I use C#. I have a string:
wordA wordB wordC wordB wordD
I need to match all occurrences of wordB between wordA and wordD. I use lookahead
Put the .*?
into the lookarounds:
(?<=wordA.*?)wordB(?=.*?wordD)
See the regex demo
Now, the pattern means:
(?<=wordA.*?)
- (a positive lookbehind) requires the presence of wordA
followed with any 0+ chars (as few as possible) immediately before...wordB
- word B(?=.*?wordD)
- (a positive lookahead) requires the presence of any 0+ chars (as few as possible) followed with a wordD
after them (so, it can be right after wordB
or after some chars).If you need to account for multiline input, compile the regex with RegexOptions.Singleline
flag so that .
could match a newline symbol (or prepend the pattern with (?s)

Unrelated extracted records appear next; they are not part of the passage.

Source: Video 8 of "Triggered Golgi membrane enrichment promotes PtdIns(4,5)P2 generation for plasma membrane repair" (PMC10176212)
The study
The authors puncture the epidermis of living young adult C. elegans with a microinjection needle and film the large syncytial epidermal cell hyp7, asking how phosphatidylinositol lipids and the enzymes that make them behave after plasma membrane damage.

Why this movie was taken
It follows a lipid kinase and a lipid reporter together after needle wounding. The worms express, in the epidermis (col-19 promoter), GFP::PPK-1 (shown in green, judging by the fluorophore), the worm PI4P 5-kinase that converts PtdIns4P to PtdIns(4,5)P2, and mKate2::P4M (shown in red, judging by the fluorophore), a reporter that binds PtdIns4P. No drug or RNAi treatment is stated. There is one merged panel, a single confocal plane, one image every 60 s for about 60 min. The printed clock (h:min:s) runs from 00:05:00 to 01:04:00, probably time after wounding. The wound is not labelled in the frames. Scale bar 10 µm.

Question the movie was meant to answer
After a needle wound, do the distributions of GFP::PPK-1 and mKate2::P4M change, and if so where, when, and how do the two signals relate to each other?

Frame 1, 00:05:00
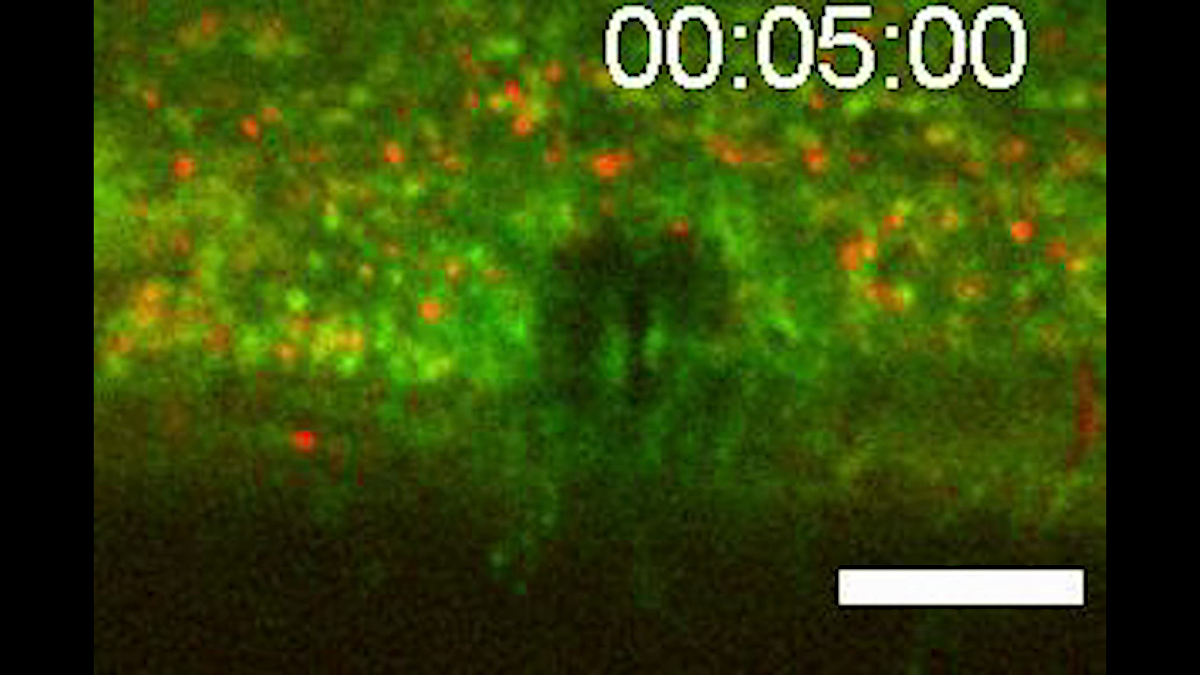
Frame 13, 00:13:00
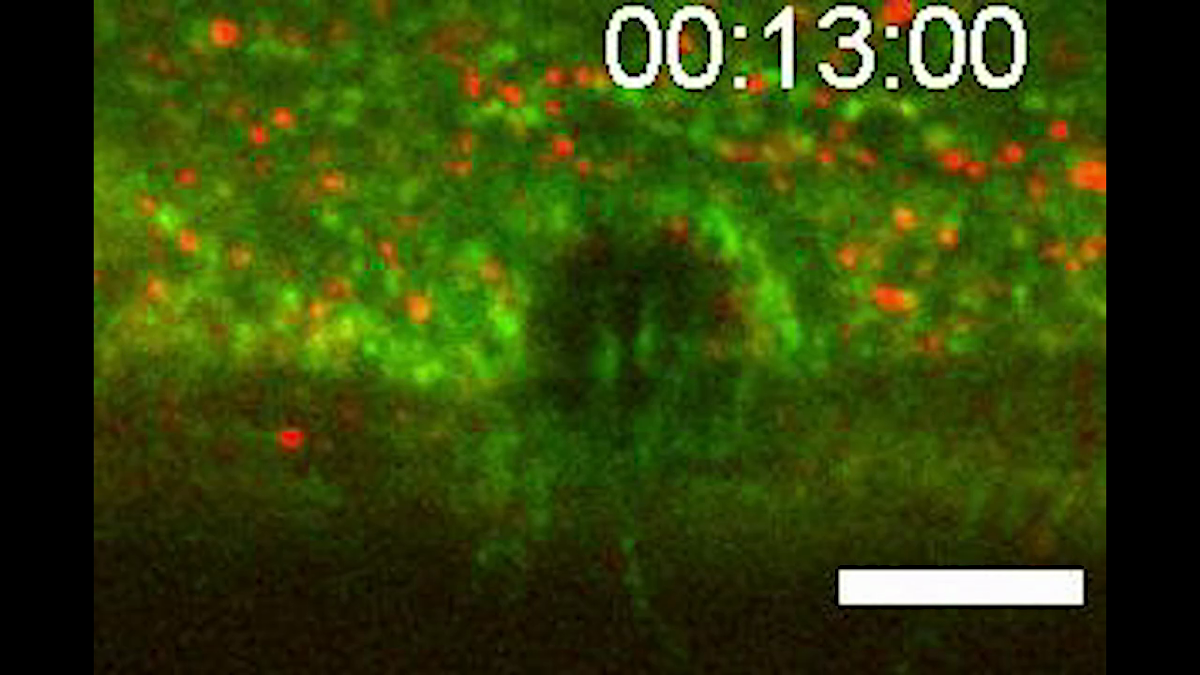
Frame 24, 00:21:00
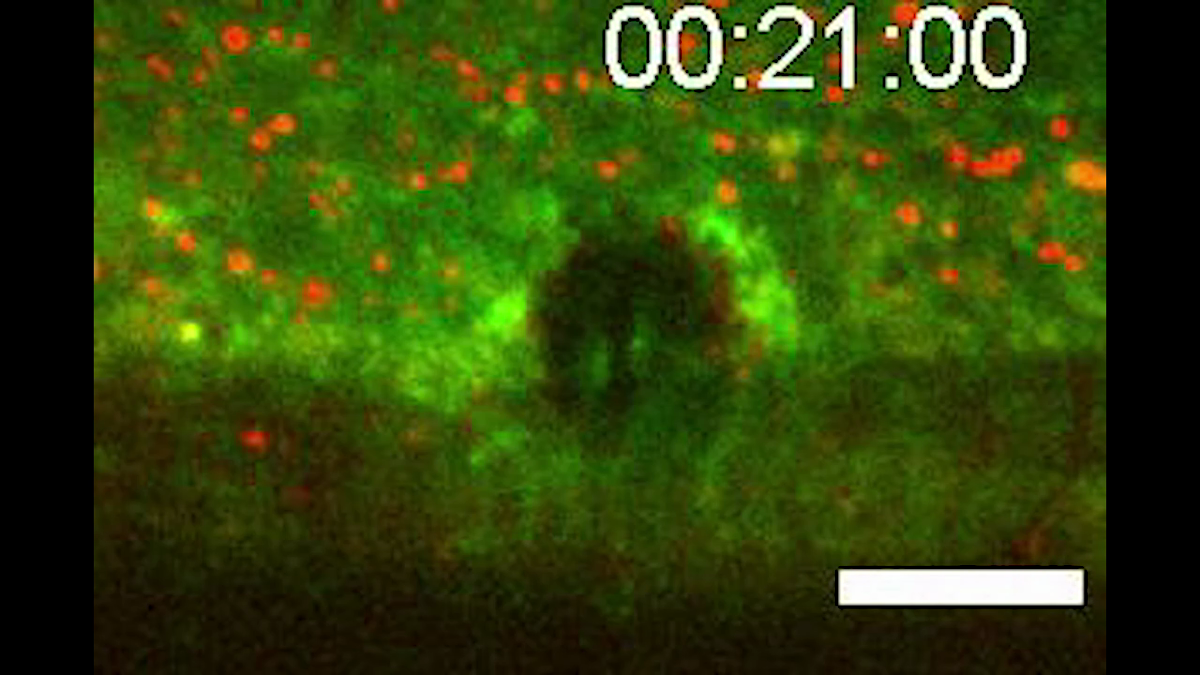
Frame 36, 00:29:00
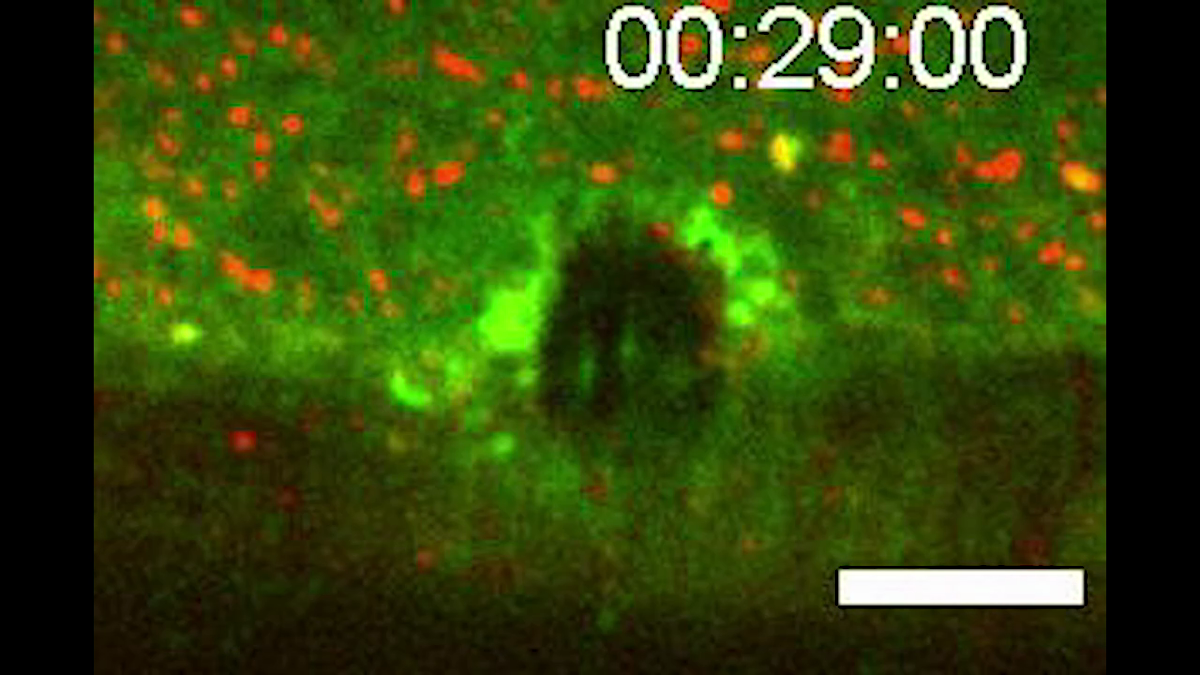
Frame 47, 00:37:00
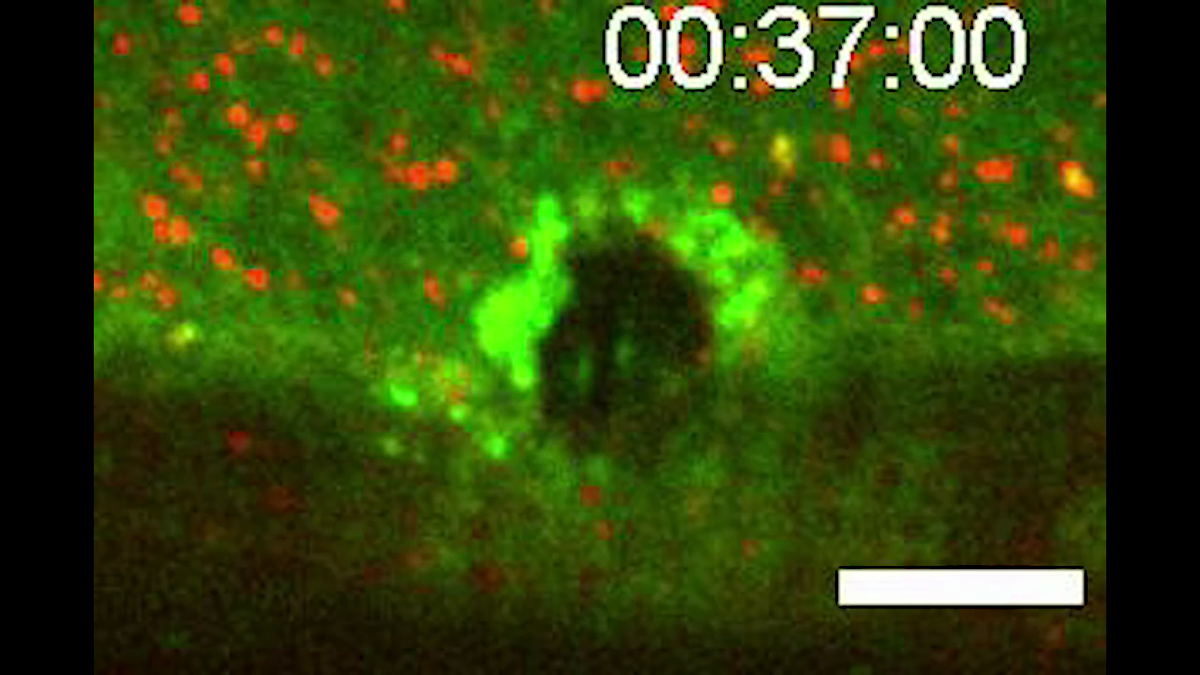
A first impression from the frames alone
A PtdIns4P-rich rim leads the kinase at the wound edge and PPK-1 later overtakes it. Seen: from about 9 min P4M forms a broken, partly beaded rim between the gap and the PPK-1 arc. It reaches up to about a micrometre closer to the gap than PPK-1 for more than 20 min. By about 37 min PPK-1 has moved inward and the two edges nearly coincide. Known: PtdIns4P is the substrate of PPK-1. Inference: the extreme edge may be a separate membrane zone, such as newly exposed or newly added PtdIns4P membrane, that the kinase invades only later. That order would suggest substrate membrane arrives first and enzyme second. An alternative is that PtdIns4P survives at the rim only because the kinase is not yet there. A channel offset is unlikely to be the whole cause, because the offset shrinks with time at the same place.

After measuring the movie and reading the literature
Early wound rim rich in PtdIns4P, kinase-poor
In one filmed worm wound, a marker for the lipid PtdIns4P reaches its normal level up to about 0.9 µm nearer the hole than the enzyme that uses this lipid, and the enzyme fills that rim later, but one equally fair measurement shows no separate edge.

The tests that would establish a substrate-first membrane zone cannot be run here: there is one PPK-1 movie, one wound and one plane, with no lipid-blind reporter and no general membrane marker beside PPK-1 at early times. One test that could be run came out against a separate zone. When each channel is scaled to its own local floor and plateau, the inner edges of P4M and PPK-1 coincide within noise.

What is seen is narrower. On the meshed flank a beaded P4M-rich rim lies inside the bright PPK-1 arc from about 9 to 37 min. Measured against ordinary epidermal brightness, P4M reaches half level nearer the hole by 0.87 µm at 15-19 min, 0.47 µm at 35-39 min and 0.19 µm at 45-49 min, and the difference vanishes at about 55 min. In the strongest bin 7 of 7 directions agree. Channels register within 0.03 µm.

My first report said that the other flank had no lead. That was wrong: failed fits had biased it. Cleaned, the left flank has a weaker lead, at most 0.51 µm in 5 of 8 directions, gone by about 30 min and then reversed. Leads on opposite sides at the same time cannot come from a sideways channel shift. In the first minutes, however, the order is unstable or reversed.

Together these results say that the early rim holds P4M at ordinary level while PPK-1 there is still low, and that PPK-1 later rises through the collar as the hole shrinks (inferred, about 60%). They do not show a distinct membrane that the kinase invades.

Other movies are mixed. In Video 6 P4M leads PH::GFP early, 0.68 µm with 12 of 19 directions for and 1 against, and this fades by 34 min; but peak-scaled profiles of that movie mostly lean the other way. Video 7 has no lead. In Video 3 a general membrane marker does not lead PH::GFP early and does so by only 0.22 µm at most, which weakens, but does not exclude, a generic-membrane explanation. The paper's Fig. S2I does show that marker filling a band inside PPK-1 at 3 h.

The paper already reports P4M at the wound before PtdIns(4,5)P2 and a need for PPK-1. It appears to print this recording as Fig. S2J, states near-complete colocalization, and draws kinase and lipid together in its model (Fig. 5N). The transient local shortage of kinase is not mentioned there, nor in the papers I found. It is a modest spatial detail of a known temporal order, worth a check on registered raw stacks from several wounds.

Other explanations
1. A separate PtdIns4P membrane zone that the kinase invades (about 15%). For: order on both flanks and an early P4M lead over PH::GFP in Video 6. Against: no separate edge with local scaling; order unstable before about 10 min; no lead in Video 7; PPK-1 front moves with closure.
2. General membrane rim that PPK-1 enters slowly, not specific to PtdIns4P (about 15%). For: in Fig. S2I at 3 h myr::mKate2 fills an inner band inside GFP::PPK-1; Fig. S1A shows early myr at the rim. Against: in Video 3 myr::mKate2 does not lead PH::GFP at 10-13.5 min (0.04, -0.12, -0.13 µm) and leads by at most 0.22 µm (25 of 36 directions, 19.5 min). No movie pairs myr with PPK-1 early.
3. Display or threshold effect (about 10%): brightening PPK-1 moves any fixed threshold inward. For: a check. Against: the colour difference is visible, and sector half-maximum, scaled to the peak, also shrinks before clipping. Channel offset is excluded.
4. PtdIns4P survives only where the kinase is absent: not testable, as PtdIns(4,5)P2 is not imaged here. Against: P4M later rises within the brightest PPK-1 collar (top-sector peak about 55 to 152 counts).

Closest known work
PMC10176212 (opened, source) is nearest: the same movie, and P4M at the wound before PtdIns(4,5)P2, with PPK-1 required. Left as new: only the local, transient shortage of PPK-1 in the P4M-bearing rim. PMC7043892 (opened by keyword): PH-PLCδ domains vanish and reorganise around C. elegans epidermal wounds; no P4M or kinase order in the passages read. PMC13762749 (opened by keyword): ESCRT-III ring and membrane remodelling at C. elegans wounds; no P4M/PPK-1 passage found. PMC11405805 (abstract only): PIP5K binds its own product with positive feedback; no wounds. PMC5696365 (abstract only): annexins near wound edges; no lipid kinase.

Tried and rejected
My earlier claim that the left flank has no lead: withdrawn after removing failed fits (a check against). My earlier claim that Video 6 has no lead rested on peak-scaled quadrant profiles (values -0.67 to +1.0 µm, mostly negative on three quadrants at 5-9 min); the fixed-scale test gives an early lead, so Video 6 also depends on the measure. Channel shift rejected. Red/green ratio kymographs dropped because green background in the gap falls from 83 to 48 counts. Clipping as sole cause rejected up to 37 min. Tests that cannot be run here: raw registered data, lipid-blind P4M, swapped fluorophores, PI4-kinase loss, early myr with PPK-1, z-stacks.

inline modifier option - (?s)(?<=wordA.*?)wordB(?=.*?wordD)
).
If the "words" consist of letters/digits/underscores, and you need to match them as whole words, do not forget to wrap the wordA
, wordB
and wordD
with \b
s (word boundaries).
Always test your regexes in the target environment:
var s = "wordA wordB wordC wordB \n wordD";
var pattern = @"(?<=wordA.*?)wordB(?=.*?wordD)";
var result = Regex.Replace(s, pattern, "<<<$&>>>", RegexOptions.Singleline);
Console.WriteLine(result);
// => wordA <<<wordB>>> wordC <<<wordB>>>
// wordD
See C# demo.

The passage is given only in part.